Escherichia coli McrA: Construction of recombinant forms of McrA and study of its binding to methylated DNA for use as a tool in epigenetic studies

Epigenetic research has become increasingly important to the understanding of cancer. Changes in the methylation status of cytosines within the CpG islands of tumor suppressor genes and oncogenes have been linked to human cancers. Methods for determining the methylation status of individual cytosines within the CpG islands of genes affecting oncogenesis are becoming an important area of study. Current techniques often involve the use of sodium bisulfate to differentiate between methylated and unmethylted cytosine, however this technique is not practical for genome-wide analysis of cytosine methylation. The Escherichia coli McrA protein is a putative m5C-specific nuclease known to bind HpaII methylated DNA sequences (Cm5CGG). It is a potential tool for epigenetic studies determining the methylation status of CpG islands, but its precise recognition sequence has remained undefined. Our research focused on developing recombinant forms of McrA able to enrich methylated DNA fragments in affinity purification. We cloned and characterized a recombinant McrA (rMcrA) protein, which is predicted to contain a Cys 4-Zn++ finger and a catalytically important histidine triad in its putative nuclease domain. These features allow rMcrA to bind to several metal chelate resins without addition of a poly-histidine affinity tag.

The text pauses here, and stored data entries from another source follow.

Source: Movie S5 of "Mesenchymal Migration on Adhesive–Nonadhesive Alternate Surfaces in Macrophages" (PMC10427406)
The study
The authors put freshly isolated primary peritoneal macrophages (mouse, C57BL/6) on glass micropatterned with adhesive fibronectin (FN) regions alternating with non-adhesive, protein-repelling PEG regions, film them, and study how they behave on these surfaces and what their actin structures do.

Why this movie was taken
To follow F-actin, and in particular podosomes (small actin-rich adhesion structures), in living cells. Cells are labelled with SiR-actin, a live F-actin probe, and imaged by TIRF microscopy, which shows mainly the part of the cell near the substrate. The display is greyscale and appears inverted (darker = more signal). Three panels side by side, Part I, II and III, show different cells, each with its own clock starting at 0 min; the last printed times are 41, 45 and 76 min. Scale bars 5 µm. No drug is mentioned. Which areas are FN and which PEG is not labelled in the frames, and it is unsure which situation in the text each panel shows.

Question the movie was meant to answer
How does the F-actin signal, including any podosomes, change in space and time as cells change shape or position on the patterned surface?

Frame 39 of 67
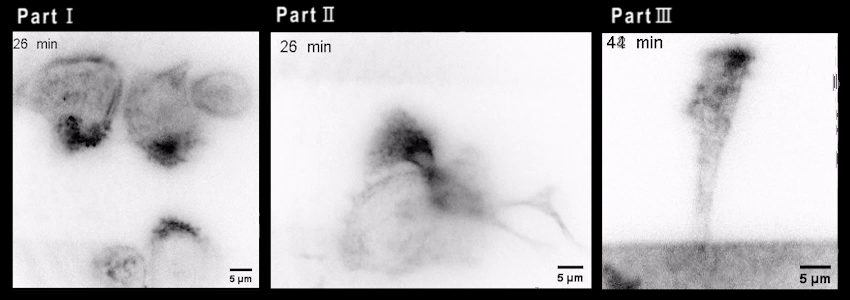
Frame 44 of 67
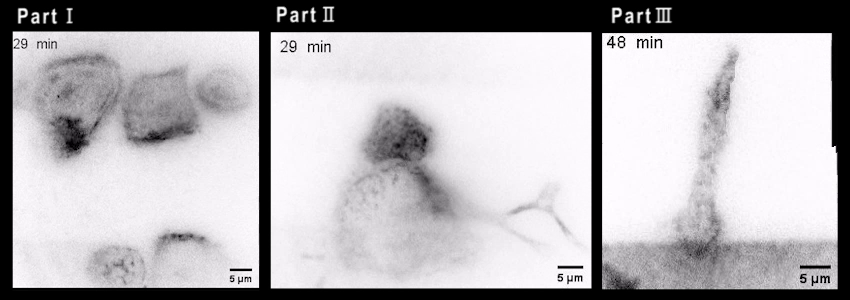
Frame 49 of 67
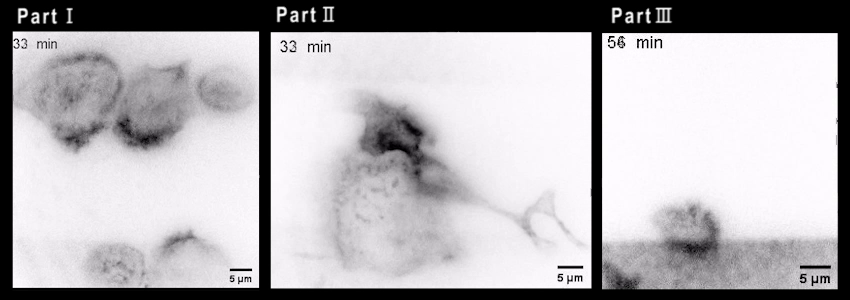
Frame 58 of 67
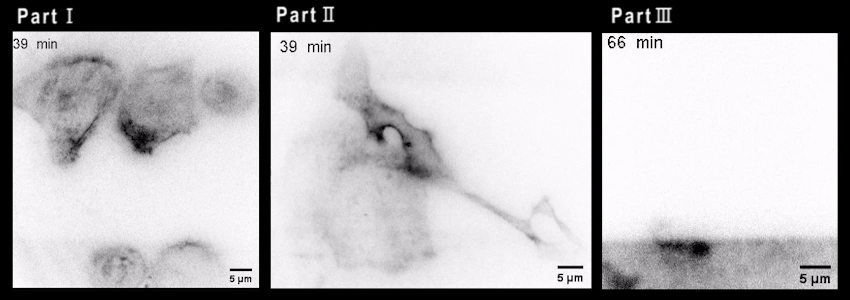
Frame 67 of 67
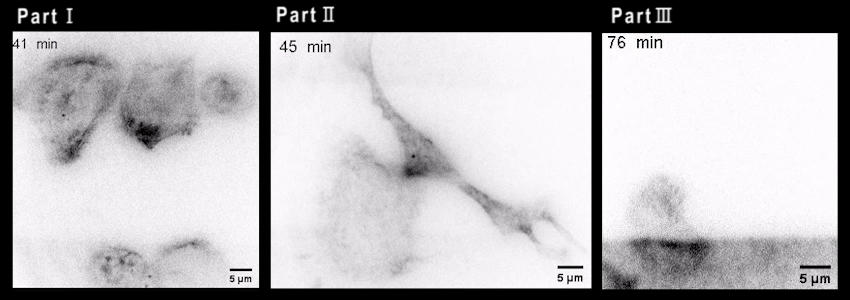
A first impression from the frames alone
The re-emerging lobe shows basal signal some distance from the border, with a paler strip between, repeating the early dense-head, pale-stalk layout. By 74-76 min the new lobe has its signal beyond the border, with a paler strip between it and the border actin band. This is a small version of the dense head on a pale stalk seen at the start. The cell may arch over the strip next to the border and touch down further out. If so, the pale stalk is partly membrane height in TIRF and not simply low actin, and the head is a distal contact pad over a probably non-adhesive zone. A true actin-poor neck would look the same.

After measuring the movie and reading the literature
Pale neck behind bright tip; arching not shown
In one macrophage pushing a second time onto a non-stick surface, a bright tip again sits beyond a paler strip, but the lobe was first seen joined to the border and the strip deepened only later, so this single event does not support arching, although the height of the cell was never measured.

The test this idea needs, membrane height along the neck, cannot be run: the movie has one actin channel in TIRF, which cannot separate low actin from a small lift. What follows is one lobe in one cell at about 2-min resolution.

The macrophage in Part III stands on fibronectin and reaches over a border onto PEG (Fig 3B). It begins with a dense head on a pale stalk, retracts, and from about frame 58 pushes out a second lobe. The reader's description holds in 3 of 3 late frames. At frames 65-67 the lobe is brightest 5.0-5.6 µm from the border, and a strip at 0.8-1.3 µm has 0.47-0.49 of that signal. Border glow is lower than the strip and cannot create it.

An initial arch predicts a separate patch with a gap behind it. By frames 59-60 the signal is joined to the border, at 51-62 grey levels over 0.5-1.8 µm, and the strip deepens later, from 0.77-0.83 at frames 60-63 to 0.48 at frame 65. The same strip was also bright while the cell retracted at frames 46-50, and the paper's fixed cells have actin puncta up to the border.

Several measurements go the other way. At frame 58 the first faint gain is 1.5-2 µm out, with almost none at the border. Net of glow, frame 60 still rises outward. A near-border minimum of 0.54-0.67 also appears at frames 51-54, while the lobe withdraws, so advance of the front is not the only circumstance that gives a strip. In frames 1-7 stalk and head brighten together, which may be focus or depth; only later (frames 7-22 and 31-43) does the head change without the stalk.

On balance I favour an F-actin-rich front leaving an actin-poor neck, at about 65%. It fits podosomes forming in front and disassembling behind in related cells (PMC3037472; PMC3423073) and the microtubule-rich, actin-poor neck in Fig 2A. The disassembly itself is inferred. The authors argued against suspension over PEG with SEM and pushing tests, but neither resolves a gap of 100 nm or so. A late lift stays open at about 15% and an initial arch at about 12%.

The other movies opened are DIC and cannot decide. The second lobe is not in the paper's figure; what is new is small.

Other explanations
1. Initial arch over the border strip with landing further out (the first reader's idea): about 12%. For: real strip in 3 of 3 late frames; near-border minimum also at frames 51-54; first faint gain at 1.5-2 µm at frame 58. Against: signal joined to the border by the next step (frames 59-60), bright near-border zone at frames 46-50, and the paper's SEM statement of contact "without interspaces". SEM is of fixed, dried cells from above and cannot exclude sub-200 nm gaps.

2. The neck lifts slightly later, under tension, on top of actin loss: about 15%. For: late timing; recurs during retraction. Against: nothing measured here. Stalk edges (6-12 px) are no blurrier than the head's (10-15 px, one outlier 42), but this is insensitive to lifts within the TIRF depth.

3. Display or optical artefact: about 8%. Border glow adds light and would hide a strip rather than make one, and drift was corrected. Focus change remains possible for the joint brightening in frames 1-7.

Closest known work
Nearest opened outside the source: PMC3037472. In migrating dendritic cells, macrophages and osteoclasts new podosomes form at the front of a cluster while those at the back disassemble. Same front-moving layout; no PEG border and no height question. 
PMC10427406 (source, opened): same cell and head-stalk layout (Fig 3B), actin-poor neck (Fig 2A); no second lobe. 
PMC3423073 (opened): microglia carry podosomes mostly in the front lamella (96% of puncta-bearing signal localised there by the authors' count), on uniform glass. 
PMC3206032 (title and opening only): ventral F-actin waves followed by integrin engagement. 
Searches for arching over non-adhesive strips or interference reflection of macrophage necks gave nothing close. 
Left as new: only that one retracted cell re-extends with the same layout, the strip deepening after the lobe appears.

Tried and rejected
Head brightness varying over a constant stalk as evidence for actin alone: weakened on re-reading, because both brighten together in frames 1-7. Edge sharpness as a height test: inconclusive. Texture of stalk against head (about 0.09-0.21 against 0.07-0.14): dominated by noise at low signal, not used. Profiles without sub-pixel border and glow controls: replaced. DIC movies as controls: no actin or height readout.

This observation was used to develop an efficient protocol for the rapid purification of nearly homogeneous rMcrA. The native protein is a dimer with a high a-helical content as measured by circular dichroism analysis. To aid in determining McrA's binding specificity we cloned and expressed recombinant McrA with a C-terminal StrepII tag (rMcrA-S) to aid in protein purification and affinity capture of human DNA fragments with m5C residues. Sequence analysis of a subset of these fragments, and electrophoretic mobility shift assays with model methylated and unmethylated oligonucleotides suggest that the canonical binding site for rMcrA-S is N(Y>R) m5CGR. In addition to binding symmetrically HpaII methylated double-stranded DNA, rMcrA-S binds DNA containing a single, hemimethylated HpaII site; however, it does not bind mismatches of A, C, T, or U opposite the m5C residue but does bind if I is opposite the m5C. These observations may lead to development of rMcrA-S-based m5C detection assays independent of bisulfite modification.